CMS encourages providers to enroll for both EFT and ERA transactions through each health plan with whom they participate. To start, you will need to know your practice's TIN (Tax Identification Number) and clinicians' NPI (National Provider Identifiers). Other payment methodologies are allowed, but all health plans must transmit payments through the Automated Clearing House (ACH) Network.
The adopted EFT/ERA operating rule provides specific guidelines for the EFT and ERA maximum enrollment data set that health plans may require from providers. For more guidance on standardized EFT/ERA enrollment data elements please refer to the CAQH CORE operating rules found at Phase III EFT and ERA Operating Rules.
What are the adopted Standards for the EFT transaction?

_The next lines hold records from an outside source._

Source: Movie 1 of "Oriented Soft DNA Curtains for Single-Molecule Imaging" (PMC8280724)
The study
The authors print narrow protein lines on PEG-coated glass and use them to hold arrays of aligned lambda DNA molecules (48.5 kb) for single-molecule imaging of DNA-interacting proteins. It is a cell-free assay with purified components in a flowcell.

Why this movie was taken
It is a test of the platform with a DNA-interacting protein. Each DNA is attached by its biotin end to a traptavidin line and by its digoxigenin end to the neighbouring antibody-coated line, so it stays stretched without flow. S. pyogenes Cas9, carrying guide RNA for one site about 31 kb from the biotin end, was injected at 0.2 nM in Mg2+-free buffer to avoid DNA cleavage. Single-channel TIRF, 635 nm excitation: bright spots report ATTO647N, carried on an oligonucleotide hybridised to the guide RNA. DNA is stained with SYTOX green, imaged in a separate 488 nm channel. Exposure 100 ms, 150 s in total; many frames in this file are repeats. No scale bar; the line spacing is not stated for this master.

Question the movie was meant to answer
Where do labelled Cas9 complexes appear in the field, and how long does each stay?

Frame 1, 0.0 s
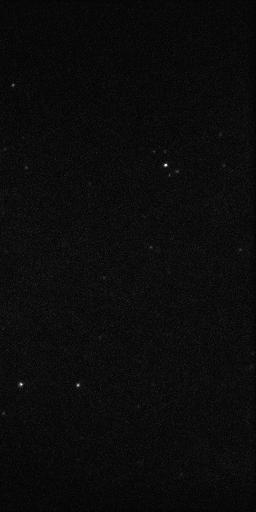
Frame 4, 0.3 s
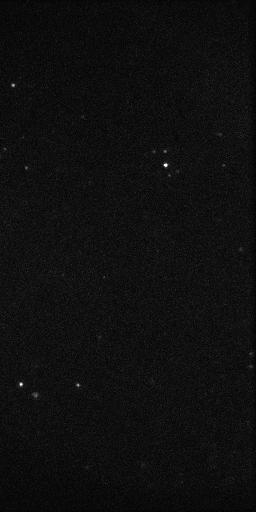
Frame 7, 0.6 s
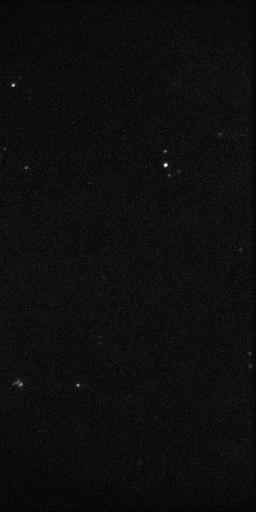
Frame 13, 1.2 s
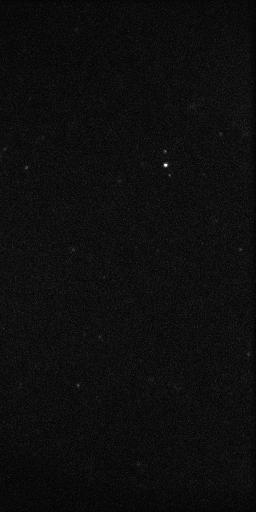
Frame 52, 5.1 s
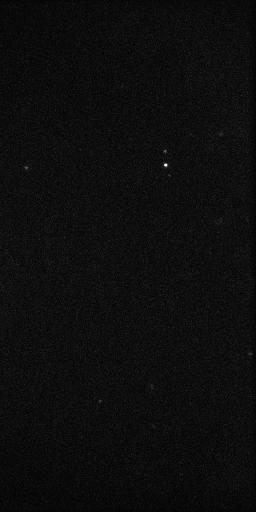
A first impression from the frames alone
Held complexes may form two mirror-image rows about an anchoring line, as alternating DNA orientation predicts. Seen: wandering, probably loose-DNA signals recur at about 43%, 75% and 91% of field height. The first gap is about twice the second, which suggests an unmarked line near 59%. Measured from that line, the field-border hold (0 to about 91 s) and the complex held from 124.7 s lie about 0.6-0.65 of a gap below it. Several early complexes (two at 0.0 s, two at 1.2 s) lie about 0.65 of a gap above it. Background: each DNA runs from a biotin line to the neighbouring antibody line, so the target lies 64% from the biotin end. Inference: if the two line types alternate, orientation flips in successive gaps and target rows should mirror about each biotin line. One downward fraction would then alternate between 0.64 and 0.36. This may explain the summary's shorter holds near 0.4 without off-target binding. The pattern is post hoc, uses few spots, and the early upper-row complexes include brief ones.

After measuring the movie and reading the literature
Anchor line likely real; mirrored Cas9 rows unsupported
The hidden anchoring line the reader inferred is probably there, but all DNA in this assay is laid the same way round by flow, and the row above the line holds Cas9 only briefly, so alternating DNA orientation is not supported.

The tests this claim most needs, independent line positions from the DNA channel and a second guide, cannot be run: the file has one channel and the paper has one movie. What follows rests on this field and the paper's pooled data.

The reader claimed an unmarked anchoring line near 59% of field height, and Cas9 target rows mirrored about it because DNA orientation flips between gaps.

The line is probably real. Brief Cas9 contacts draw out vertical columns. Four of seven columns near this level stop at it; three have contacts on both sides. Edge contrast peaks at y=300, and with blobs at 221, 384 and 466 px the level fits an even 81.55-px ladder, 159 nm per pixel if the spacing is the 13 um listed for this master.

The rows are not equivalent. Below, two complexes stay at least 25 s and about 90 s at 0.61-0.66 of the gap. Above, six tracks at about 0.36 total 16.5 s, the longest 5.7 s. Their clustering is marginal (p=0.065), and one of four main sites lies on a contact column. Shifted line phases match the mirror count 30% of the time; the dwell rank of 1.2% becomes 24% without one molecule.

Against my reading: alternation scores slightly more dwell than uniform orientation (133 s against 118 s), and no track lies at 0.64 in the upper gap at the set tolerance. Both totals come from the same two holds, so the movie alone does not decide.

The paper does. All lines are traptavidin, all receive antibody, and one flow direction carries each free digoxigenin end to the next line. A tag at 14.7 kb gave one peak at 14.3 kb in 65 DNAs, with practically nothing elsewhere. In 172 DNAs and 902 events Cas9 gave one binding peak near 31 kb, and mean dwell is long only at 31.1 kb; near 16-17 kb, the mirror position, it stays below about 10 s. Flipped target binding would put a second long-dwell peak there.

Seen: the level, two long lower holds, brief upper contacts. Untested: which end is biotin in this field, and what each upper contact is bound to. The upper field does not continue the ladder and some long holds there fit neither model on it; I leave that unexplained.

Verdict: the line is probably right; mirrored target rows are a post hoc pattern that the assay design and the authors' orientation and dwell data contradict. A rare misoriented DNA remains possible.

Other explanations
(1) Orientation alternating by gap (the reader's idea), about 2%. For: level at 303 px probably real; low phase rank by dwell (1.2%); dwell totals slightly higher than uniform. Against: assay design; Fig. 3D; Fig. 4C; Fig. S11; rank becomes 24% without one molecule; upper dwells no longer than 5.7 s.
(2) Weak off-target hot spot at 16-18 kb on normally oriented DNA, about 15%, a sub-case of the best explanation. For: small bumps near 16.5 kb in Fig. 4C and near 16 kb in Fig. S11. Against: p=0.065; only 1 of 4 sites on a contact column.
(3) A few individually misoriented DNAs, about 5%. For: cannot be excluded per molecule. Against: near-empty tail in Fig. 3D.
(4) No line at 303 px, or a different line phase, about 10%. For: 3 of 7 columns have contacts on both sides; the upper field shows levels near 84 and 166 px that do not continue the lower ladder. Against: contrast peak and even spacing. 
Surface sticking may explain the off-column sites; not tested.

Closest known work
PMC8280724 (opened; source): same movie and system, uniform orientation and single target peak shown. PMC12175710 (opened; nearest other paper): double-tethered lipid curtains with a barrier for the biotin end and a separate antibody pedestal; orientation again set by flow. Differs in surface chemistry; no mirrored rows in the passages read. PMC13398501 (opened in part): flow-stretch protocol by users of the platform; nothing on mirrored rows in the passages read. PMC4106473 tried, not available. What is left as new: nothing biological; only a line spacing of about 81.5 px read out from contact columns in this file.

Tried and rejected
Period scan: broad, 79 px for all contacts but 117 px for tracks of 2 or more frames, dominated by blobs; not used, and it does not confirm 81.5 px. Orientation from contact density (paper: more binding on the left side of the DNA): upper/lower half 19/16, 20/24, 18/19 in the lower ladder, 21/13 and 11/16 above; uninformative, and gives no support for uniform downward. Extending the ladder upward fails: levels near 84 and 166 px are about 55 px from 221. On levels 84/166, holds at y 134-137 lie at 0.61-0.65 (downward); on the unbroken ladder, the 146-s and 70-s holds at y 165-167 lie at 0.31-0.34, which is against uniform downward and also against alternation, which predicts 0.64 there. Choice between the two is post hoc; not relied on. Only every third frame was available, so brief contacts are under-sampled; no duplicates among kept frames.

HHS has adopted two standards for EFT the transaction:
- CCD+Addenda, the NACHA Corporate Credit or Deposit Entry (CCD) with Addenda
- Trace Number Segment (TRN) implementation specifications in the X12 835 TR3 for data content of the Addenda Record of the CCD+Addenda
The adopted standard for the Electronic Remittance Advice (ERA) transaction is X12 Version 5010 (835).
Health plans are required to input the X12 835 TRN Segment into Field 3 of the Addenda Record of the CCD+Addenda. The TRN Segment in the Addenda Record of the CCD+Addenda should be the same as the TRN Segment in the associated ERA that describes the payment. Using the same TRN Segment helps to match the payment to the correct remittance advice, a process called reassociation.
What are the operating rules related to the EFT and ERA?
Operating rules for EFT and ERA became mandatory on January 1, 2014. You can find them on the CAQH CORE website at Phase III EFT and ERA Operating Rules.
One of the phase three of the operating rules (Rule 360) is the use of claim and remittance advice remark codes. Additional information about these codes and how they are best used is provided below.
What are Claims Adjustment Reason Codes (CARCs) and Remittance Advice Remark Codes (RARCs)?
Under HIPAA, all health plans, including Medicare, are required to use claims adjustment reason codes (CARCs) and remittance advice remark codes (RARCs) instead of property codes, to explain any adjustment in the claim payment. X12 is the recognized code set maintainer for the CARCs and RARCs.
You can request new codes and revisions to existing codes at certain times each year. Select the "Change Request Form" option on the Washington Publishing Company web pages for CARCs or RARCs. Requests for codes must include suggested wording for the new or revised message, and an explanation of how the message will be used and why it is needed.